## WORK INSTRUCTIONS
Across the records below, count every line that contains the string "ridged", then report the count alone.
*** DATA SUPPLIED Section Begins ***
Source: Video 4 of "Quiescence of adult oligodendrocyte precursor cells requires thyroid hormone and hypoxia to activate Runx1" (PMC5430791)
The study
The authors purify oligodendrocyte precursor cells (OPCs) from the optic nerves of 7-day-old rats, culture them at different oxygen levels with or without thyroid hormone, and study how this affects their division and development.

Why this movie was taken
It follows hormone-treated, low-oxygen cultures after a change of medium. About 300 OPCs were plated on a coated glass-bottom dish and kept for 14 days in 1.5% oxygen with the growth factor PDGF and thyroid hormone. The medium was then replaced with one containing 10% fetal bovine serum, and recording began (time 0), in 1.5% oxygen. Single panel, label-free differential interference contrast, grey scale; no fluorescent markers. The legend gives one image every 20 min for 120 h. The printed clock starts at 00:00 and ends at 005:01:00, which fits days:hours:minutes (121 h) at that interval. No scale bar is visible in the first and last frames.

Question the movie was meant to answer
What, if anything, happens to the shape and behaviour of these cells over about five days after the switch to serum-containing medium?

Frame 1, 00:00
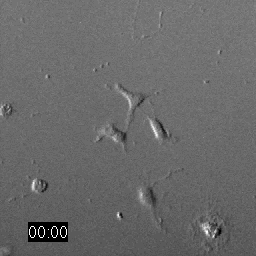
Oligodendrocyte precursors (OPCs) are the dividing, migratory cells that supply the myelin-forming oligodendrocytes of the optic nerve. In earlier culture work, PDGF keeps them dividing, while thyroid hormone helps time their exit from the cell cycle and their differentiation. High serum instead can push them toward an astrocyte-like fate, the "type-2 astrocyte", which in mouse cultures is star-shaped with many processes around a large, flat body (PMC5658394). Their choice therefore depends on the signals around them. These cells have had 14 days of hormone, PDGF and 1.5% oxygen. Replacing that medium with 10% serum asks whether they can still respond, and how: by spreading, branching, dividing, differentiating or dying.

At the moment of the switch, most of the cells are sparse and simply shaped, with small bodies and only a few processes. One is three-armed and reaches toward a broader neighbour, one is spindle-shaped beside them, and another extends two long, thin processes from opposite sides. This fits precursors that have not built the branched arbor of a mature oligodendrocyte, although shape alone cannot prove identity without markers. The population is mixed: a few cells are round, and one granular body sits within a halo of fine radiating material, probably a differentiated oligodendrocyte or a degenerating cell. No cell is broadly flattened yet, so this is the baseline for any serum response.

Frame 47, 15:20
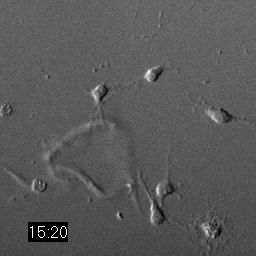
Over the first 15 hours in serum, the precursors are highly motile and reshape repeatedly, but they have not clearly flattened. By 02:39 the three-armed cell and its neighbour have shortened into compact bodies, and from 03:39 they touch through ruffling processes. Between 05:20 and 06:20 they appear to slide past each other and exchange places: the neighbour pushes a long leading process across the other cell and its body follows it out, while the three-armed cell moves back the opposite way. A thin process later spans the gap between them. The lowest cell shuttles along its own long processes, reaching the haloed granular body by 06:40, returning by 08:40, going out past it again by 11:20 and coming back by 14:40. The spindle cell travels into that cell's territory and becomes bipolar by about 10:20, and another cell enters by 12:39.

Bodies following processes already in place suggest actin- and microtubule-driven exploration followed by pulling of the body. In other cultures, OPCs also alternate rest with bouts of movement (PMC3648797), so 14 days of hormone and low oxygen have not immobilised these cells. None of these frames shows a division.

The round cell and haloed body have barely changed, so they are probably inert or dying. The large, blurred, ridged sheet at 15:20 is ambiguous: it could be an arriving flat cell or out-of-focus material, so I would not yet count it as serum-induced flattening.

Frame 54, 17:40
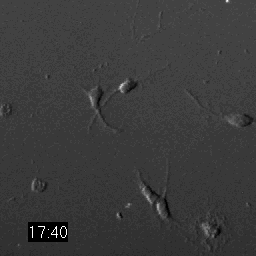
The precursors are migrating by pulling their cell bodies along processes they have already laid down. The lower two show this best: from about 16:00 the cell that was ahead slides back along its neighbour while the other moves up its own slender process. They lie side by side by 16:40 and have swapped places by 17:40, still touching. The process tips shift much less than the bodies, suggesting that adhesions hold the arms while actomyosin and microtubules move the nucleus and cytoplasm, as in other migrating neural cells.

The right-hand cell moves off, trailing a long process. One of the upper pair travels along the strand toward its neighbour, which lengthens a curved arm. Contact therefore does not simply repel these cells.

The large ridged sheet vanished within 20 minutes, so it was almost certainly drifting material, not a flattening cell. After nearly 18 hours in serum, there is still no clear spreading, and I see no division.

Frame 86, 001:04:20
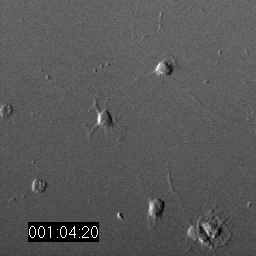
The precursors are shifting from travel to local reshaping, possibly the first sign of a serum response. The early moves are quick: by 19:20 the left cell of the upper pair has slid to the far end of its curved arm, and by 21:20 one of the lower pair has reached the haloed body, trailing a long process. Both then stay nearly in place for hours. The left cell replaces its bipolar form with several short, branching processes by 001:04:20, and the remaining lower cell shortens, with a stubby, veil-like extension. Their polarity is probably weakening as protrusion spreads around the cell edge, though a pause between migrations could look the same.

Not all have stopped: the upper right cell keeps moving outward, its connecting strand thinning, and the right-hand cell leaves view. The curved rim now around the haloed body may be the newcomer's lamella or the body's own membrane. I see neither division nor broad flattening.

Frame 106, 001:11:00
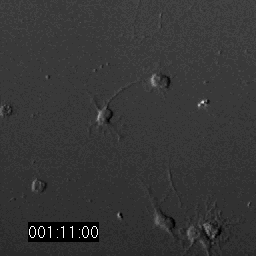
The precursors are still alternating between pausing and migrating, so the loss of polarity I suggested earlier now looks more like a pause than a lasting serum response. The lower cell stays compact until about 001:07:40, then tapers and moves toward the pair at the haloed body, a thin process trailing behind. That cell has rebuilt a front and rear, probably by focusing protrusion on one side and contracting the other.

The newcomer beside the haloed body puts out thick new arms by 10:00. The long process it trailed on arrival still runs back into its body, most clearly at 09:00 and 10:00, so it stays anchored far behind the cell that made it. In the last hour the smooth curved rim becomes uneven and broken, which favours a transient lamella of the newcomer.

Between the upper two, the strand does not break: by 05:20 the left cell has a distinct curved process toward its neighbour, which has stopped moving away and drifts slightly back. Contact or tension could explain this. That neighbour's body looks two-lobed at times, but no daughters separate, so I do not call it division. Broad flattening is still absent after 35 hours.

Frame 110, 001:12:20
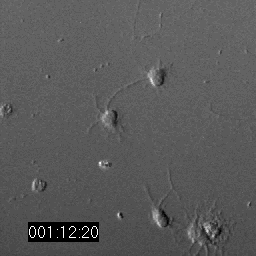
The precursors have paused again and are remodelling in place. The lower cell had tapered toward the pair at the haloed body, and its front thins into a long process by 11:20, but by 12:20 it has largely withdrawn that front. Its body is now a compact oval, shifted slightly back toward two thin rear processes. Probably the front lost adhesion while the rear arms stayed anchored, so contraction drew the cell body back.

One of those rear arms meets the newcomer's long trailing process, which is continuous with the newcomer at 12:00. The two cells are therefore in contact through thin arms, although nothing here shows whether that contact carries tension or a signal.

The upper right cell's two lobes merge into one smooth body with short, fine protrusions around its edge, which argues for a shape change rather than division. Its neighbour keeps the curved process and barely moves. The newcomer's thick arms give way to several thinner ones. At 36 hours, no cell has broadly flattened.

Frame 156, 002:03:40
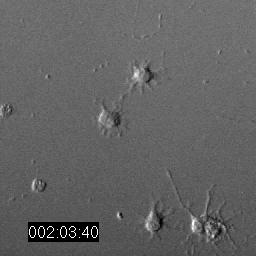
The precursors are giving up long, directed arms for many short ones all around the cell, now in three cells at about the same time. Through 001:20:00 the upper left cell still feeds cytoplasm into its link with its neighbour, which thickens as its body tapers into it. From about 22:40 it rounds up again and its body broadens modestly, with short processes around it by 002:03:40. The upper right cell becomes star-shaped and, in the last few hours, moves back toward its neighbour as the link shortens. The lower cell withdraws its rear arms, then sprouts a short fringe. Actin-driven protrusion is probably no longer focused at one front. A shared serum response is plausible, but similar pauses have reversed before.

The newcomer does the opposite: it stays beside the haloed body, fans long arms around it and raises a thick new one by about 002:01:40. Its old trailing process outlasts the lower cell's arm that met it, so contact between those two comes and goes while the process stays in place. At nearly 52 hours, I see no division or broad flattening.

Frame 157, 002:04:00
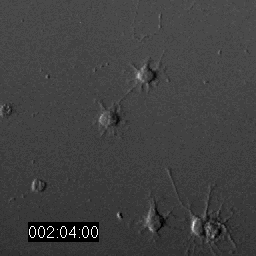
The precursors keep their star-like, many-armed form over these 20 minutes, with only fast, local remodelling of their processes. The upper right cell edges slightly away from its neighbour, pausing its recent approach. The link between them changes from a thick, uneven arm to a thin, straight thread, as expected if cytoplasm drains back into a cell body and the remaining strand is held under tension. Short processes around both upper cells have changed length and position, so their edges are still exploring rather than settling into a stable arbor. The lower cell draws out slightly toward its upper process, while the newcomer holds its long arms beside the haloed body.

The round cell keeps its place and outline, consistent with an inert or dying cell. The whole field dims, so fainter processes are not evidence of retraction. I see no division or broad flattening, and one interval cannot show whether the multipolar state will last.

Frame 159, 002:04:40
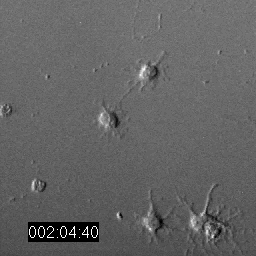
The precursors keep their many-armed form but renew individual arms within tens of minutes, so the multipolar state is dynamic rather than a stable arbor. The newcomer shows this best. Its longest arm has a swollen end at 04:00, the swelling lies about halfway down at 04:20, and by 04:40 the outer part of the arm is barely visible. Its upright arm meanwhile thickens and bends at the tip. Probably cytoplasm drains inward from one arm while another fills, so the cell rebalances its arms without moving its body. Whether the far tip also let go, or left a thread too thin to see, is not clear from these frames.

The lower cell draws its tapered upper end back toward the body, leaving a slender process, and keeps fine processes on the newcomer's side. The upper right cell loses some short upper arms, thickens the one pointing away from its neighbour, and edges that way. The link behind it stays straight for most of its length but fades or turns near the neighbour, so contact there may be loosening.

I see no division or broad flattening.

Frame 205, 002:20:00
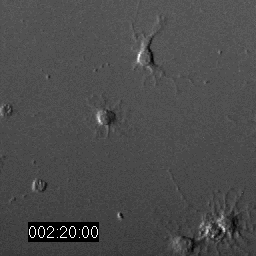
The precursors now diverge: one repolarises and migrates, another holds the many-armed state, so serum has not imposed a shared, lasting form. The upper right cell loses its link to its neighbour by 05:40 and becomes a star with a few stout arms by 12:20. It then commits to one arm, which thickens and reaches an old strand by 17:20; by 20:00 the body has moved up it, with a forked front and thin, branched processes behind. The fork's tips lie on remnants already there, so it may be following an old adhesive track. Its neighbour stays put with short radial processes throughout, now too long to dismiss as a brief pause.

The lower cell becomes a compact star, then travels until it nearly touches the haloed pair. The newcomer shifts around the haloed body and fans out fine arms. Its long arm shows at full length again by about 05:20, along the same line as before, and stays anchored while the body moves away from it. Its contents probably drained without the tip letting go. I see no division or clear flattening.

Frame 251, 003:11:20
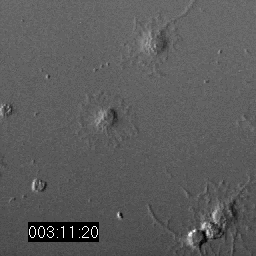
The two upper cells are now flattening, the clearest sign yet of a response to serum, though it is not steady. The left one leads: by 002:22:40 its smooth, domed body has become low and granular, and by 003:02:20 its relief is about half what it was at 002:20:20. From about 05:00 it domes up again in part, while its fringe of fine processes keeps widening, reaching about a fifth farther out by 003:11:20. The right one stops migrating and sends a long arm out of view by 03:40, yet its body does not follow. From about 06:20 it also loses its steep edges and spreads within a radial fringe. The divergence I described earlier was therefore partly one of timing.

Probably new adhesions all around the edge let actin pull the cytoplasm outward, thinning the body. This fits a serum-induced type-2 astrocyte, but an oligodendrocyte laying down membrane could look similar without markers. The inert round cell keeps its contrast throughout, so focus drift is unlikely to explain it.

As the right cell's arms spread over the old strand, the strand disappears by about 002:22:20, so the cell has probably picked it up or displaced it. The lower cell joins the haloed pair and extends a long arm away, but its body stays tall and rounded, so flattening is not universal. I see no division.

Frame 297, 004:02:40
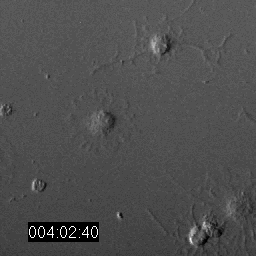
Flattening now reaches the cluster, while the two upper cells show that it can be lost and regained. The outermost cell beside the haloed body, the former newcomer, lowers into a broad granular mound by 003:21:40. It then slides away from the other two in the last few hours, leaving a gap, so this cell can spread and still move. Its fringe fans out as its body thins, probably through the same rim adhesion and outward actin pull. The lower cell stays tall beside the haloed body.

The upper left cell is still partly domed at 14:20, then lowers again by about 17:40 and stays low within a wide fringe. The upper right cell grows an arm that reaches a row of three old particles at about 16:00. It takes them one after another by 20:20: each leaves its fixed place and shifts inward along the arm, and the last stops partway. They had not moved since the switch, so the arm is probably gripping and hauling them on its surface or engulfing them. OPCs in mouse cortex do ingest axons (PMC9889886). A second arm, on the opposite side, forks by 22:00. Its body ends more steep-edged, probably as adhesion and cytoplasm shift into the arms.

Flattening with branching could suit either an astrocyte-like or an oligodendrocyte fate. I see no division.

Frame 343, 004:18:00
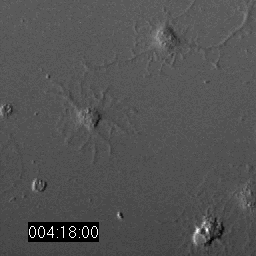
The upper left cell gives up its even, flattened form and builds a true star shape, so its last spread state held for hours rather than days. Its fine fringe gives way to fewer, stouter radial arms from about 05:20, with one thick arm by 09:20, and the fringe comes to reach roughly 40% farther out. From about 11:20 to 15:20 its body is compact and steep-edged, drawn into thick arm bases. By 18:00 the body has lowered again, but the long arms remain. Probably cytoskeleton and cytoplasm are first concentrated in selected arms, then the body relaxes.

One arm reaches the tip of its neighbour's arm by about 13:40, apparently restoring contact. That neighbour broadens and lowers again while its outer arm grows out of view, so flattening and long arms can coexist. This suits a process-bearing astrocyte-like cell, though without markers an oligodendrocyte remains possible. Near the inert round cell, a very thin curved margin also comes into view, probably the edge of another spread cell lying mostly outside the field.

The flat cell leaving the cluster moves farther away. The lower cell stays tall beside the haloed body; its long arm fades and breaks up between about 10:20 and 15:00, the outer stretch staying in place, and its body becomes ring-like, possibly vacuolated or degenerating. I see no division.

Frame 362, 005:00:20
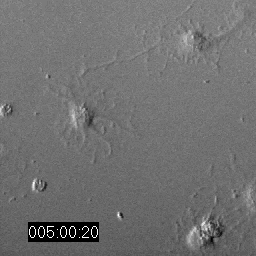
The two upper cells keep their wide fringes of processes but shift their bodies within them, so a spread, many-armed cell in serum can still migrate. The upper right cell barely moves until about 22:20, then slides along its thick outer arm by roughly one body width in two hours. Several fine processes and the link to its neighbour stay where they were, now stretching behind it. Probably these remain adherent while the cytoskeleton carries nucleus and cytoplasm forward, the same mode used on the first day.

That link reaches the left cell's arms most clearly by 20:00 to 21:20, supporting the restored contact. By the end its last stretch is faint, so contact may be loosening as the cells draw apart. The left cell also shifts slightly away and lowers again.

The lower clustered cell loses its ring-like look and becomes a broad, smooth dome, which weakens my suggestion of degeneration. After five days the cells have changed shape, but no single stable form has emerged, and I see no division.

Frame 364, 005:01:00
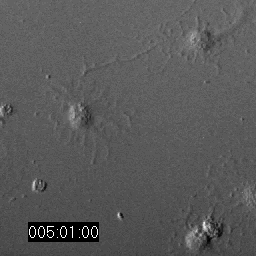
The upper cells end the movie still remodelling. The right one creeps another fraction of a body width along its outer arm, while its link toward the left cell stays largely in place, as if adhesions hold the process while the body is pulled forward. The link's far end now has a small side branch, so it is still an active process, but its continuation to the left cell is too faint to confirm contact. The left cell's body becomes a more compact oval, and fine processes in its fringe are replaced within 20 minutes. The lower clustered cell stays a broad dome.

Over five days in serum, small, simply shaped, migratory cells have become broader cells with wide, many-armed fringes, without losing motility. This fits a gradual shift toward an astrocyte-like state, and suggests that long hormone and low-oxygen exposure left them responsive. Without markers, however, fate is unproven. I saw no division, so the change came from remodelling existing cells. The round cell stayed inert throughout.

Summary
OPCs read external signals and set their shape through adhesion and the cytoskeleton. In these cells, that machinery still worked after 14 days of hormone and low oxygen. On the first day in serum, small cells with few arms crawled by extending thin processes and sliding their bodies along them; one pair apparently exchanged places by 06:20 and another by 17:40. They then alternated between migration and pauses, with directed arms giving way to many short ones in three cells by about 002:03:40. This was reversible: the upper right cell repolarised and travelled by 002:20:00.

Flattening came later. The upper left cell lowered from 002:22:40, the upper right from about 003:06:20, and the outermost clustered cell by 003:21:40. Probably adhesions around the rim let actin pull cytoplasm outward. Even then, bodies rose and lowered again over hours, arms stretched and retracted, and cells migrated until the end at 005:01:00. The one live cell left beside the inert haloed body stayed tall longest and became a broad dome late. I saw no division.

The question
The movie answers this partly. The shape change is clear: small cells with two or three arms (00:00, 001:11:00) become multipolar (002:04:00), then lower, granular cells within wide fringes of processes (004:02:40, 005:01:00). The relief of the two upper bodies roughly halves between the first and last days. Their behaviour changes less, because they keep migrating and remodelling. The change is slow, unsynchronised and partly reversible.

The study's companion movies help to separate serum effects from ordinary behaviour. A hormone-treated, low-oxygen cell filmed for 24 hours, with no serum in its description, also switches between long arms and a ragged fringe, so the many-armed form alone is not a serum response. Its body stays compact and steep. Two cells filmed for four days after PDGF removal also stay tall, then become round or granular without a wide fringe. Lowering of the body is therefore the better candidate for a serum effect, though these are few cells of different culture age, filmed separately.

The authors' legend calls the cells in the present movie type-2 astrocytes, and mouse OPCs in 20% serum become flat, star-shaped and mostly GFAP-positive within three days (PMC5658394). The shapes here fit that, which would mean long-treated precursors remain plastic. The movie itself has no markers, so it cannot prove fate.

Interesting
1. Cell bodies slide along processes that stay anchored (17:40, 005:00:20), even after spreading. Migration and flattening may therefore be compatible programmes. I am fairly sure of the movement, but not its motor. Imaging labelled nuclei, actin and paxillin while inhibiting myosin II would test it.

2. Arms seem to clear what they touch. An old strand disappears under the upper right cell's arms by 002:22:20, and between 003:16:00 and 003:20:20 one arm takes three long-fixed particles in turn and shifts them inward. I am fairly sure that the particles move, but not whether they are engulfed or dragged on the surface, nor whether they guided the arm. Coating the dish with pH-sensitive beads would distinguish uptake from surface transport.

3. Solitary cells flattened before the cells beside the haloed body; one of those flattened and moved away, and the other only broadened late. Contact with neighbours or dead material may delay the serum response, or these cells may simply differ in identity or health. My confidence is low with so few cells. Plating isolated cells and pairs on micropatterns, then staining for GFAP, MBP and viability, would separate these explanations.
*** DATA SUPPLIED Section Ends ***
## SOLVED EXERCISE
2